Make an exact copy of the records, with the images left out.

* [RECORD EXTRACTS]:
────
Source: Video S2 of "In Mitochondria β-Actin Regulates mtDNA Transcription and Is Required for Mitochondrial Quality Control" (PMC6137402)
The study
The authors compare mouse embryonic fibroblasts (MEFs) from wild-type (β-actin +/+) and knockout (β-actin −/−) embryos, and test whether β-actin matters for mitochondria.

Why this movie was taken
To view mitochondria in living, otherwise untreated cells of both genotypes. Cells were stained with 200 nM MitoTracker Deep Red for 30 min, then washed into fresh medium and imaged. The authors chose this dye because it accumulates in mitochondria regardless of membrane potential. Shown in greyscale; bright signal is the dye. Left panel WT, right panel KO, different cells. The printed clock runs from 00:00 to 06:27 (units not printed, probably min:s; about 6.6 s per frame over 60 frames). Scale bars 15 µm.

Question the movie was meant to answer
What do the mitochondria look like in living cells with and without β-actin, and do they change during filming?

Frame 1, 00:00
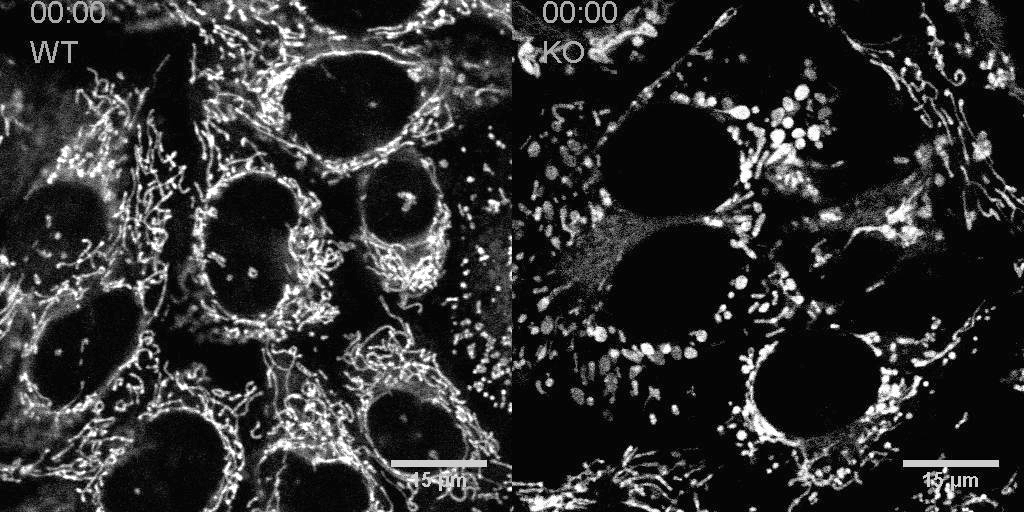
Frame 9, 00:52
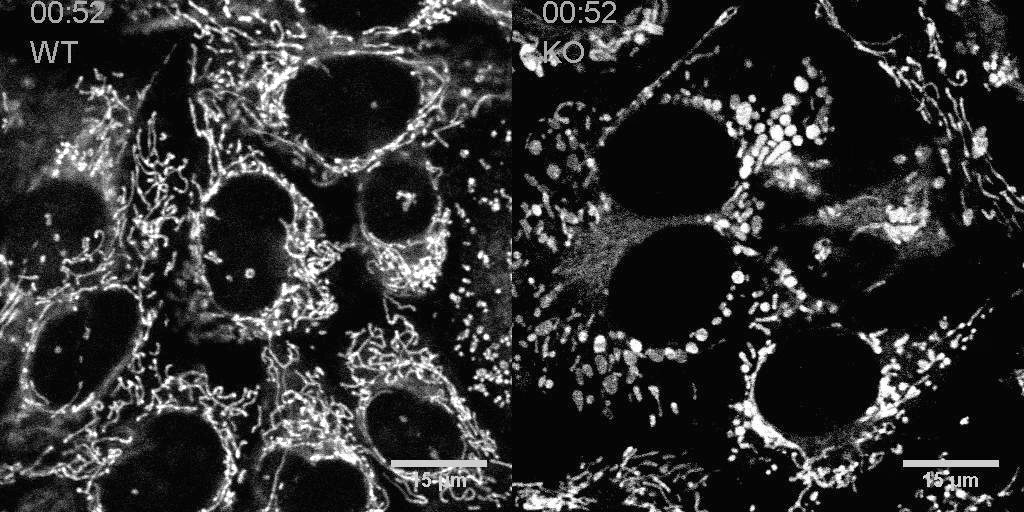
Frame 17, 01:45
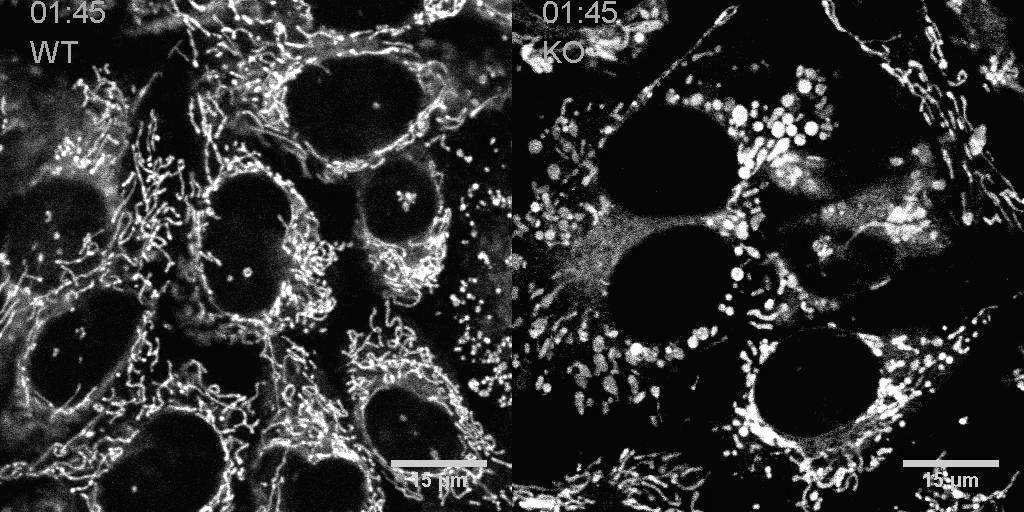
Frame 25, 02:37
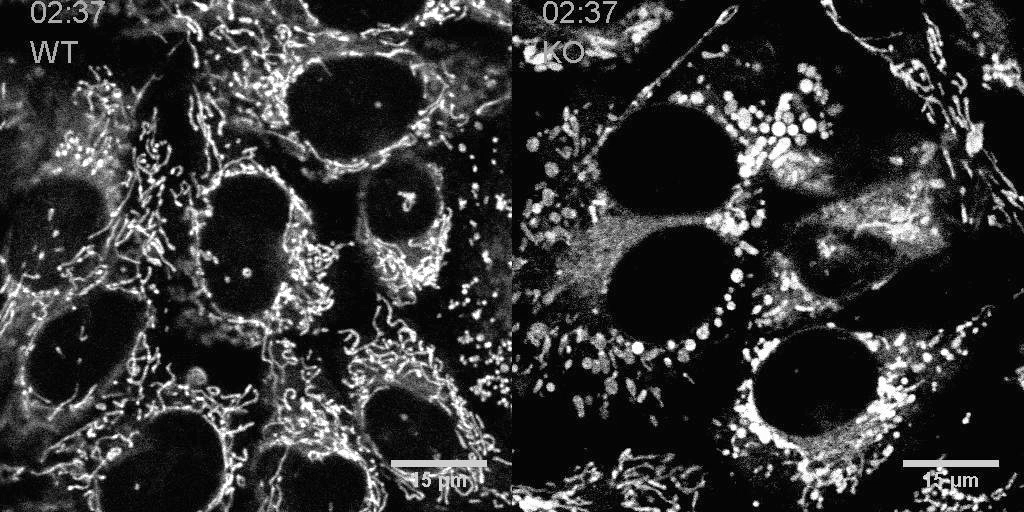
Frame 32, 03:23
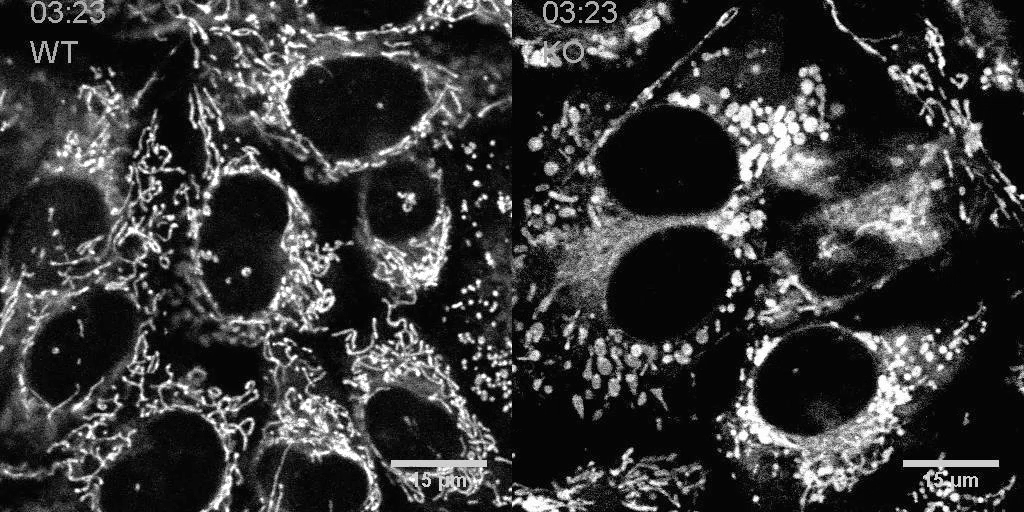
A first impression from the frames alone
A second knockout cell moves toward the central cytoplasm's swollen state during filming. Seen: this cell starts with tubules and short elongated bodies, including a tubule in the extension. Over the movie its cytoplasm becomes hazy, a bright band forms around the nucleus, and many mitochondria between nucleus and extension become separate round or plump bodies. Inference: the cells may be at different points on one path, with the central cytoplasm farthest along before filming. That would make the contrast between genotypes partly one of susceptibility or timing rather than a fixed morphology. Notes cover pieces of this cell but do not treat it as a second, live example of the same transition.

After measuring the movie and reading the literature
Untreated knockout cells' mitochondria change during filming
In 5 of 7 measured cells lacking β-actin, and 0 of 8 normal cells, dye haze outside the mitochondria at least doubled in six minutes of filming, and in one part of one knockout cell the tubules became round.

What is untested comes first. There is no light-dose series, unlit control or second untreated field, so the cause of this change and its link to genotype cannot be settled from these files.

What is seen: the lower knockout cell changes during filming. Its cytoplasm starts dark and becomes about fivefold brighter by four minutes, then partly clears; clipping inflates the ratio. A thin line along its nuclear envelope rises from near background to about 100 grey levels at a constant radius. Defocus would not make that line; dye moving from mitochondria to ER and envelope would, though no marker proves it. In the extension a tubule shortens and gives way to plump bodies, and aspect ratio falls from 2.7 to 1.85, which added haze or blur does not imitate. Two other regions of the same cell do not round, so the first reader's description is right for haze and local for shape.

The haze is not limited to two cells. It at least doubles in 5 of 7 measurable knockout cells and 0 of 8 wild-type cells. This is not a clean split: wild-type cells start hazier, and 3 of 8 gain more than 10 grey levels late in the movie. Tiles matched for starting haze still favour the knockout, but there is one field per genotype, separately acquired.

Light acting on the dye is my preferred explanation. A related MitoTracker under illumination gives brightening, reticular background, swelling and rounding in that order, and laser exposure reshapes mitochondria in dye-loaded fibroblasts. Knockout half-rise falls at frame 29 here and 32 in the MPP+ movie despite a 2.3-fold difference in interval; peaks do not agree (38 v 64), so this is a hint only.

The inference of one path is weak. No cell is followed to the central cytoplasm's state, and aspect ratio there does not change. A baseline difference is also real: knockout mitochondria differ at frame 1, in the live snapshot Figure S1D, and in fixed cells of Figure 3E,G. Filming can therefore add to the contrast but not account for all of it.

The authors treat Video S2 as a standing swollen morphology and report gradual rounding only with MPP+. Dye photodamage is well known; only dependence on β-actin would be new. The test is both genotypes at matched settings and several doses, unlit snapshots, and a genetically encoded mitochondrial marker.

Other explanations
1. Spontaneous KO instability or delayed stress from washing and dye (about 0.15). For: lower potential and stress sensitivity. Against: change within minutes after a stated 2 h rest. Not separable from light without an unlit control.
2. Focus, cell thickening or retraction (about 0.12 as main cause). For: detail falls in both panels, haze partly reverses. Against: sharp envelope line at fixed radius, no panel drift, blur does not mimic rounding.
3. Display gain or clipping (about 0.03 as main cause). Against: onset, peak and end differ by cell. Clipping inflates ratios.
4. MPP+ or mislabelled treatment (about 0.05). Against: the legend names no drug.
5. Fixed genotype morphology only: not enough for this field, since haze changes during filming. But a baseline difference is real: frame 1, live snapshot Figure S1D and fixed, unfilmed KO cells in Figure 3E,G have enlarged mitochondria. This limits how much of the published contrast filming can explain.

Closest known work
Nearest: PMC8161535 (passages opened): commercial MitoTrackers under light give brightening, reticular background, swelling, rounding (MTR, COS-7); MTDR kills illuminated HeLa cells. Same sequence; different cells, microscope, no actin genotype. Left as new: only a possible link to β-actin loss, untested.
PMC11853634 (passages opened): laser exposure of red dyes gives a reversible pearl-necklace shape in fibroblasts, irrespective of genetic background. Same warning; different shape.
PMC10691360 (passages opened): chlorin-e6 photo-oxidation shortens and swells HeLa mitochondria unevenly. Different sensitizer.
PMC5762872 (passages opened): uncoupled MEF mitochondria become spheroids within minutes, also without Drp1. Cause is CCCP.
PMC6137402: source, opened.
No paper found on β-actin loss and mitochondrial light sensitivity (searches).

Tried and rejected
Hessian anisotropy: little contrast, 0.52 to 0.48 in the extension. The 20th-percentile haze measure failed through display clipping; replaced by masked mean. Threshold nuclear segmentation failed in most frames; radial edge for the lower nucleus (61 to 57 px) is confounded by rim haze. Aspect ratio misses the visibly round bodies of the central cytoplasm (2.2-2.4 throughout at threshold 18), probably because touching bodies merge, so no common scale from lower to central cell could be built. S3 shape trends noisy. The earlier tile count (71% v 9%) is kept only as support: tiles are not independent and the doubling test favours dark KO cytoplasm, so a check counts cells and absolute rise too. One KO edge region had too few pixels and was dropped.
────
* [WRITTEN SOLUTION]:
Source: Video S2 of "In Mitochondria β-Actin Regulates mtDNA Transcription and Is Required for Mitochondrial Quality Control" (PMC6137402)
The study
The authors compare mouse embryonic fibroblasts (MEFs) from wild-type (β-actin +/+) and knockout (β-actin −/−) embryos, and test whether β-actin matters for mitochondria.

Why this movie was taken
To view mitochondria in living, otherwise untreated cells of both genotypes. Cells were stained with 200 nM MitoTracker Deep Red for 30 min, then washed into fresh medium and imaged. The authors chose this dye because it accumulates in mitochondria regardless of membrane potential. Shown in greyscale; bright signal is the dye. Left panel WT, right panel KO, different cells. The printed clock runs from 00:00 to 06:27 (units not printed, probably min:s; about 6.6 s per frame over 60 frames). Scale bars 15 µm.

Question the movie was meant to answer
What do the mitochondria look like in living cells with and without β-actin, and do they change during filming?

Frame 1, 00:00
Frame 9, 00:52
Frame 17, 01:45
Frame 25, 02:37
Frame 32, 03:23
A first impression from the frames alone
A second knockout cell moves toward the central cytoplasm's swollen state during filming. Seen: this cell starts with tubules and short elongated bodies, including a tubule in the extension. Over the movie its cytoplasm becomes hazy, a bright band forms around the nucleus, and many mitochondria between nucleus and extension become separate round or plump bodies. Inference: the cells may be at different points on one path, with the central cytoplasm farthest along before filming. That would make the contrast between genotypes partly one of susceptibility or timing rather than a fixed morphology. Notes cover pieces of this cell but do not treat it as a second, live example of the same transition.

After measuring the movie and reading the literature
Untreated knockout cells' mitochondria change during filming
In 5 of 7 measured cells lacking β-actin, and 0 of 8 normal cells, dye haze outside the mitochondria at least doubled in six minutes of filming, and in one part of one knockout cell the tubules became round.

What is untested comes first. There is no light-dose series, unlit control or second untreated field, so the cause of this change and its link to genotype cannot be settled from these files.

What is seen: the lower knockout cell changes during filming. Its cytoplasm starts dark and becomes about fivefold brighter by four minutes, then partly clears; clipping inflates the ratio. A thin line along its nuclear envelope rises from near background to about 100 grey levels at a constant radius. Defocus would not make that line; dye moving from mitochondria to ER and envelope would, though no marker proves it. In the extension a tubule shortens and gives way to plump bodies, and aspect ratio falls from 2.7 to 1.85, which added haze or blur does not imitate. Two other regions of the same cell do not round, so the first reader's description is right for haze and local for shape.

The haze is not limited to two cells. It at least doubles in 5 of 7 measurable knockout cells and 0 of 8 wild-type cells. This is not a clean split: wild-type cells start hazier, and 3 of 8 gain more than 10 grey levels late in the movie. Tiles matched for starting haze still favour the knockout, but there is one field per genotype, separately acquired.

Light acting on the dye is my preferred explanation. A related MitoTracker under illumination gives brightening, reticular background, swelling and rounding in that order, and laser exposure reshapes mitochondria in dye-loaded fibroblasts. Knockout half-rise falls at frame 29 here and 32 in the MPP+ movie despite a 2.3-fold difference in interval; peaks do not agree (38 v 64), so this is a hint only.

The inference of one path is weak. No cell is followed to the central cytoplasm's state, and aspect ratio there does not change. A baseline difference is also real: knockout mitochondria differ at frame 1, in the live snapshot Figure S1D, and in fixed cells of Figure 3E,G. Filming can therefore add to the contrast but not account for all of it.

The authors treat Video S2 as a standing swollen morphology and report gradual rounding only with MPP+. Dye photodamage is well known; only dependence on β-actin would be new. The test is both genotypes at matched settings and several doses, unlit snapshots, and a genetically encoded mitochondrial marker.

Other explanations
1. Spontaneous KO instability or delayed stress from washing and dye (about 0.15). For: lower potential and stress sensitivity. Against: change within minutes after a stated 2 h rest. Not separable from light without an unlit control.
2. Focus, cell thickening or retraction (about 0.12 as main cause). For: detail falls in both panels, haze partly reverses. Against: sharp envelope line at fixed radius, no panel drift, blur does not mimic rounding.
3. Display gain or clipping (about 0.03 as main cause). Against: onset, peak and end differ by cell. Clipping inflates ratios.
4. MPP+ or mislabelled treatment (about 0.05). Against: the legend names no drug.
5. Fixed genotype morphology only: not enough for this field, since haze changes during filming. But a baseline difference is real: frame 1, live snapshot Figure S1D and fixed, unfilmed KO cells in Figure 3E,G have enlarged mitochondria. This limits how much of the published contrast filming can explain.

Closest known work
Nearest: PMC8161535 (passages opened): commercial MitoTrackers under light give brightening, reticular background, swelling, rounding (MTR, COS-7); MTDR kills illuminated HeLa cells. Same sequence; different cells, microscope, no actin genotype. Left as new: only a possible link to β-actin loss, untested.
PMC11853634 (passages opened): laser exposure of red dyes gives a reversible pearl-necklace shape in fibroblasts, irrespective of genetic background. Same warning; different shape.
PMC10691360 (passages opened): chlorin-e6 photo-oxidation shortens and swells HeLa mitochondria unevenly. Different sensitizer.
PMC5762872 (passages opened): uncoupled MEF mitochondria become spheroids within minutes, also without Drp1. Cause is CCCP.
PMC6137402: source, opened.
No paper found on β-actin loss and mitochondrial light sensitivity (searches).

Tried and rejected
Hessian anisotropy: little contrast, 0.52 to 0.48 in the extension. The 20th-percentile haze measure failed through display clipping; replaced by masked mean. Threshold nuclear segmentation failed in most frames; radial edge for the lower nucleus (61 to 57 px) is confounded by rim haze. Aspect ratio misses the visibly round bodies of the central cytoplasm (2.2-2.4 throughout at threshold 18), probably because touching bodies merge, so no common scale from lower to central cell could be built. S3 shape trends noisy. The earlier tile count (71% v 9%) is kept only as support: tiles are not independent and the doubling test favours dark KO cytoplasm, so a check counts cells and absolute rise too. One KO edge region had too few pixels and was dropped.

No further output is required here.